アメーバ細胞・鞭毛細胞3. カタクミホコリ属(ムラサキホコリ目)の胞子と発芽した細胞
胞子が発芽すると、1個の核をもつアメーバ細胞(粘菌アメーバ[10]、粘液アメーバ[11] myxamoeba)または鞭毛細胞 (myxoflagellate, flagellate cell[12], swarm cell[6]) が生じる[6][7][11](図3)。アメーバ細胞は糸状の副仮足をもつ[8][13]。一方、鞭毛細胞はふつう2本鞭毛性であり、細胞頂端から前方へ伸びる長鞭毛と、後方へ伸びる短鞭毛をもつ[6]。長短鞭毛とも小毛を付随しない(むち型)[11]。発芽後のアメーバ細胞と鞭毛細胞の間は、水分条件などによって変換することがある[注 3](水分が多いと鞭毛細胞になる)[3][5][6][7][8][11]。ただし鞭毛細胞を欠く例も知られている[14]。

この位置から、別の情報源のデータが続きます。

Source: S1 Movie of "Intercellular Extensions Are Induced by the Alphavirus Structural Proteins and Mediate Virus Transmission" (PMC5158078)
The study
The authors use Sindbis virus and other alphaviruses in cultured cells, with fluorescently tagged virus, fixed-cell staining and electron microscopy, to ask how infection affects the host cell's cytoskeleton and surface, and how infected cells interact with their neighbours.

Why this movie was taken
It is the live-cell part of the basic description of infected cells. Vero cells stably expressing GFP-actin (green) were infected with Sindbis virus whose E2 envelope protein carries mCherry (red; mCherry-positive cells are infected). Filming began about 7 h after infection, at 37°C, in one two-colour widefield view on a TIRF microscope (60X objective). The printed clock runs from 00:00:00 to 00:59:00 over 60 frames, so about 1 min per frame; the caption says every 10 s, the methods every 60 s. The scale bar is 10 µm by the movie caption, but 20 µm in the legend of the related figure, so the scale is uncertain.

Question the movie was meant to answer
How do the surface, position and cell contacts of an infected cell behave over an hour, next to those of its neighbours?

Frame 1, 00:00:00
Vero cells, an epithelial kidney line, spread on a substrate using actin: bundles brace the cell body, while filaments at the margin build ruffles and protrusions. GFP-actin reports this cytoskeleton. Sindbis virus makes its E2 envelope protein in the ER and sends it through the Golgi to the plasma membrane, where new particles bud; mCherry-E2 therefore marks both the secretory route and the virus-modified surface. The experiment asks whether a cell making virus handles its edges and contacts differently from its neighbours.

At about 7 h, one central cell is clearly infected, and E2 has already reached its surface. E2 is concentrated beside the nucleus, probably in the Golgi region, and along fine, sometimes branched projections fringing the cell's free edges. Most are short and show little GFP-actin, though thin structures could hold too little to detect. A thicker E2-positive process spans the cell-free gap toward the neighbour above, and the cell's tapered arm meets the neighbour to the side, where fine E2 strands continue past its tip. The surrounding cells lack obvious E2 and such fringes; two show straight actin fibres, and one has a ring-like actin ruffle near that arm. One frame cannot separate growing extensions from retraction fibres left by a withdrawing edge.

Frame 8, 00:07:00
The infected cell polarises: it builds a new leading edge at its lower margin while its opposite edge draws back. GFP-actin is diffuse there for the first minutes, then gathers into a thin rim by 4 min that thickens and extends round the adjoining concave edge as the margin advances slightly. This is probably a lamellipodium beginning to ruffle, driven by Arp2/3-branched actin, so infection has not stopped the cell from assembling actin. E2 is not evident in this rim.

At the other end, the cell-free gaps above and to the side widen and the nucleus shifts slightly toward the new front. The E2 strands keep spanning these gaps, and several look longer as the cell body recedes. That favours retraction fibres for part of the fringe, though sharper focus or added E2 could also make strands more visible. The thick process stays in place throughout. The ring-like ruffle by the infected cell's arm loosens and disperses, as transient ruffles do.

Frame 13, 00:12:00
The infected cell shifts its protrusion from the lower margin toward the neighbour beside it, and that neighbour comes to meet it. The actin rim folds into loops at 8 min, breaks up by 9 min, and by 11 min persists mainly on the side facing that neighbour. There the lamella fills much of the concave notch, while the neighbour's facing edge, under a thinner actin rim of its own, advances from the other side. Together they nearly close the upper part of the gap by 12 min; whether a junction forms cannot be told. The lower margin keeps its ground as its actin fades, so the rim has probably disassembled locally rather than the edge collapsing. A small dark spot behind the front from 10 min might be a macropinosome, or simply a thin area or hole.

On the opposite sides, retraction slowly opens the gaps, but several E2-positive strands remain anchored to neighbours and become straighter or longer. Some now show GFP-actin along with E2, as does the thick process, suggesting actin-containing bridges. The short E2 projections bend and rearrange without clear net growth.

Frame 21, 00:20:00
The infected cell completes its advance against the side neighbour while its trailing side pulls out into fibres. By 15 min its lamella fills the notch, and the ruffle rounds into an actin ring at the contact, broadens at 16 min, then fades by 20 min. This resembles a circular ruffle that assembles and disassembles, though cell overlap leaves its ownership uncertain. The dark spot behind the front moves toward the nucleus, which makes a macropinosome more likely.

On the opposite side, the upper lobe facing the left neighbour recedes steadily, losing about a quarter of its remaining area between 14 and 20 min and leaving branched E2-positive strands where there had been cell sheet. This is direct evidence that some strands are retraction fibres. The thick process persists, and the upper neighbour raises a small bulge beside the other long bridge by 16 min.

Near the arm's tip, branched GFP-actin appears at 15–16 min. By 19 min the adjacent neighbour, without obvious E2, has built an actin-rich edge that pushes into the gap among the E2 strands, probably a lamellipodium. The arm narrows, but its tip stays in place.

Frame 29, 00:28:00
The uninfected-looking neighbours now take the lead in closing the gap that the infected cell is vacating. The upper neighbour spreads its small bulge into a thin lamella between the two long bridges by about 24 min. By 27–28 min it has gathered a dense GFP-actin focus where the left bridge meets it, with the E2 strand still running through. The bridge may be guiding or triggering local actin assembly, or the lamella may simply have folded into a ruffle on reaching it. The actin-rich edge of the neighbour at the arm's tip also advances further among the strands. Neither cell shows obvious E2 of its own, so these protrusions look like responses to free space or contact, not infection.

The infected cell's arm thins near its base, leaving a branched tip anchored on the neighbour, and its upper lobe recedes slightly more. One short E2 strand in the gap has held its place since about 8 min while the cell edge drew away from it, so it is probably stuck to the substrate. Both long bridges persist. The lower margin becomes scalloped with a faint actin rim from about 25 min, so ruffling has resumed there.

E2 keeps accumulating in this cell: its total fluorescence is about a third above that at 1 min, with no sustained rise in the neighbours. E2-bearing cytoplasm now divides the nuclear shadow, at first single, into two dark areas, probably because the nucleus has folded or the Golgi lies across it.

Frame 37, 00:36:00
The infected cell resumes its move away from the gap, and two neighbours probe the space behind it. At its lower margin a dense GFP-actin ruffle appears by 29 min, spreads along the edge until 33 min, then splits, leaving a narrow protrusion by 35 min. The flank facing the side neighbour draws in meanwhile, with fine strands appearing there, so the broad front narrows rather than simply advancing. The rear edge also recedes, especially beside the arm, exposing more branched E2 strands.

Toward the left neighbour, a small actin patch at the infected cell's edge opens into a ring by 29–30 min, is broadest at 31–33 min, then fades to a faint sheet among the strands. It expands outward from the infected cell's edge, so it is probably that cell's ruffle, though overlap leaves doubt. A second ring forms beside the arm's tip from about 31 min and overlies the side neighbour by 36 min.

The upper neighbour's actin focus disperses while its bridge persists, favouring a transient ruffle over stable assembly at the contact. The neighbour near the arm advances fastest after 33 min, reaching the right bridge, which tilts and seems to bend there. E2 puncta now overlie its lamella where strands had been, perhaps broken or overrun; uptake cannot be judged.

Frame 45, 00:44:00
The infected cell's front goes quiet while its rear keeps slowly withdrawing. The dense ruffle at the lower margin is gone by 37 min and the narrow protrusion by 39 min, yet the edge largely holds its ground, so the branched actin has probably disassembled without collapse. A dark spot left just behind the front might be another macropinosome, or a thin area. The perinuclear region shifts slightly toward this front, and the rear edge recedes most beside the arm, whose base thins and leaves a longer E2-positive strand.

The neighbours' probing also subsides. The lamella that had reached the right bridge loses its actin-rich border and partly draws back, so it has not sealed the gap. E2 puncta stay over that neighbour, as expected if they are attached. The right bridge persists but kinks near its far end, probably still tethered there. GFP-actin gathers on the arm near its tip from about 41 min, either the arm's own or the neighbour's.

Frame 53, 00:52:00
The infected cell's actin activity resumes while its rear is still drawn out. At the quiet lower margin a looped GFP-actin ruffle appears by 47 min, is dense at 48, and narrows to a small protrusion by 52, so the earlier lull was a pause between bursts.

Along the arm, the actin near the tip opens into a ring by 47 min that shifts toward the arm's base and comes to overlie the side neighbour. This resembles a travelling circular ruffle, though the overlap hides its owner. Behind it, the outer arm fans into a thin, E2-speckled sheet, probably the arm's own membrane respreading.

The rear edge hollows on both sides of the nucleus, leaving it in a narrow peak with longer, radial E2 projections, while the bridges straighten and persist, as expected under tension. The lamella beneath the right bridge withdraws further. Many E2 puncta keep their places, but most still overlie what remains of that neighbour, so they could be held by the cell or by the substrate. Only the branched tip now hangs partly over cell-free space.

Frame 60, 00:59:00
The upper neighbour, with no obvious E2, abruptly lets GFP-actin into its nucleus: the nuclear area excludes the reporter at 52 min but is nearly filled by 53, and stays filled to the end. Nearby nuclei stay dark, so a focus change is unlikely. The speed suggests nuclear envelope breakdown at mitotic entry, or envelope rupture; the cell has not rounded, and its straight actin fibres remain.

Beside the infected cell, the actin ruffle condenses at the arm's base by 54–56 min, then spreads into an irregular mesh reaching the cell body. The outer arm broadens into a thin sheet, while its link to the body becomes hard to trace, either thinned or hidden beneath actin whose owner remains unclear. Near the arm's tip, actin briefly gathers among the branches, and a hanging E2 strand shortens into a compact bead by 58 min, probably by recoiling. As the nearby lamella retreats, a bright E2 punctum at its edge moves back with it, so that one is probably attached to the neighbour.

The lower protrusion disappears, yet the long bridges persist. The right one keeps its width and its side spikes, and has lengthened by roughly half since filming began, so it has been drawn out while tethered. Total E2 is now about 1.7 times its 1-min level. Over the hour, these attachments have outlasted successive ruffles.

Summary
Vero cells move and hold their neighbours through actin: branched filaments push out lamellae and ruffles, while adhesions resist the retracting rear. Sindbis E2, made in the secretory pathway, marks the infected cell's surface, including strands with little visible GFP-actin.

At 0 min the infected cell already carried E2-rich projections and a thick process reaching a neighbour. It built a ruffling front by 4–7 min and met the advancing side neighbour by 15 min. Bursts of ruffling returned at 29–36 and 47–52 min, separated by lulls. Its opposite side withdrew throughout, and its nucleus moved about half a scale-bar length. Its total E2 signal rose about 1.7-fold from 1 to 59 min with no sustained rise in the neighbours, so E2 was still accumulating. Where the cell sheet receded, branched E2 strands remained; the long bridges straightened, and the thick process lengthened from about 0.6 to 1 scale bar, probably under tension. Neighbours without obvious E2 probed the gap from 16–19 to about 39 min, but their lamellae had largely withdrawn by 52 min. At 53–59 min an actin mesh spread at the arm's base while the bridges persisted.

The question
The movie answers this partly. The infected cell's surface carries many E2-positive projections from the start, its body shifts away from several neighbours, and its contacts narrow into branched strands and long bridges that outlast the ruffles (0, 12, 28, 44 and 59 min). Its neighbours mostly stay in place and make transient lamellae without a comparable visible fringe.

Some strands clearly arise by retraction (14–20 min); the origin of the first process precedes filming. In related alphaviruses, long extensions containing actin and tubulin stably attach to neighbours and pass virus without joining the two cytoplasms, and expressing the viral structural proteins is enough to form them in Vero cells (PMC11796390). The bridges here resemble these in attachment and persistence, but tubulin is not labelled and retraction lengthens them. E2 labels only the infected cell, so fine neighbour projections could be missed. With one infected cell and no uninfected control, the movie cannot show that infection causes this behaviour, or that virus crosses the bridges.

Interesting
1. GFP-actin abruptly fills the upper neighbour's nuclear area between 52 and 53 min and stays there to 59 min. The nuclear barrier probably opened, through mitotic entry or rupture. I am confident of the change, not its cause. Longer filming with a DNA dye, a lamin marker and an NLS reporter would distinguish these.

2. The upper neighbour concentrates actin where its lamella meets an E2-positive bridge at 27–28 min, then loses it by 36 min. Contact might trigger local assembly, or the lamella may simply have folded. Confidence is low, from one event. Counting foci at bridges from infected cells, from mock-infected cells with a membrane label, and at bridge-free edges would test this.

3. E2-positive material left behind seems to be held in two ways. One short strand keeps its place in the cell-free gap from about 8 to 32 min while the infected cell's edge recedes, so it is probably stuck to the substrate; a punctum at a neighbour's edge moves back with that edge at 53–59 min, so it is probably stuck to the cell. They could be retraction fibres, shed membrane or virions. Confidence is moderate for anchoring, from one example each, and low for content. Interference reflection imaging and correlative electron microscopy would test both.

アメーバ細胞や鞭毛細胞は、細菌などの有機物粒子を捕食、または可溶性有機物を吸収する[3][6][8][11]。アメーバ細胞は、二分裂によって増殖する[3][6][8][11]。この二分裂において、核分裂は開放型(核膜が消失する)であり、極には中心体が存在する[6]。染色体は小さく、確認が難しい[3]。核ゲノム塩基配列はモジホコリ(モジホコリ目)の無菌株においておおよそ解読されているが、繰り返し配列が多く、解析を困難にしている[3]。リボソームRNA遺伝子は染色体上には存在せず、プラスミド上に多コピーが存在する[3]。生活環を通じて、変形菌のミトコンドリアは管状クリステをもつ[15]。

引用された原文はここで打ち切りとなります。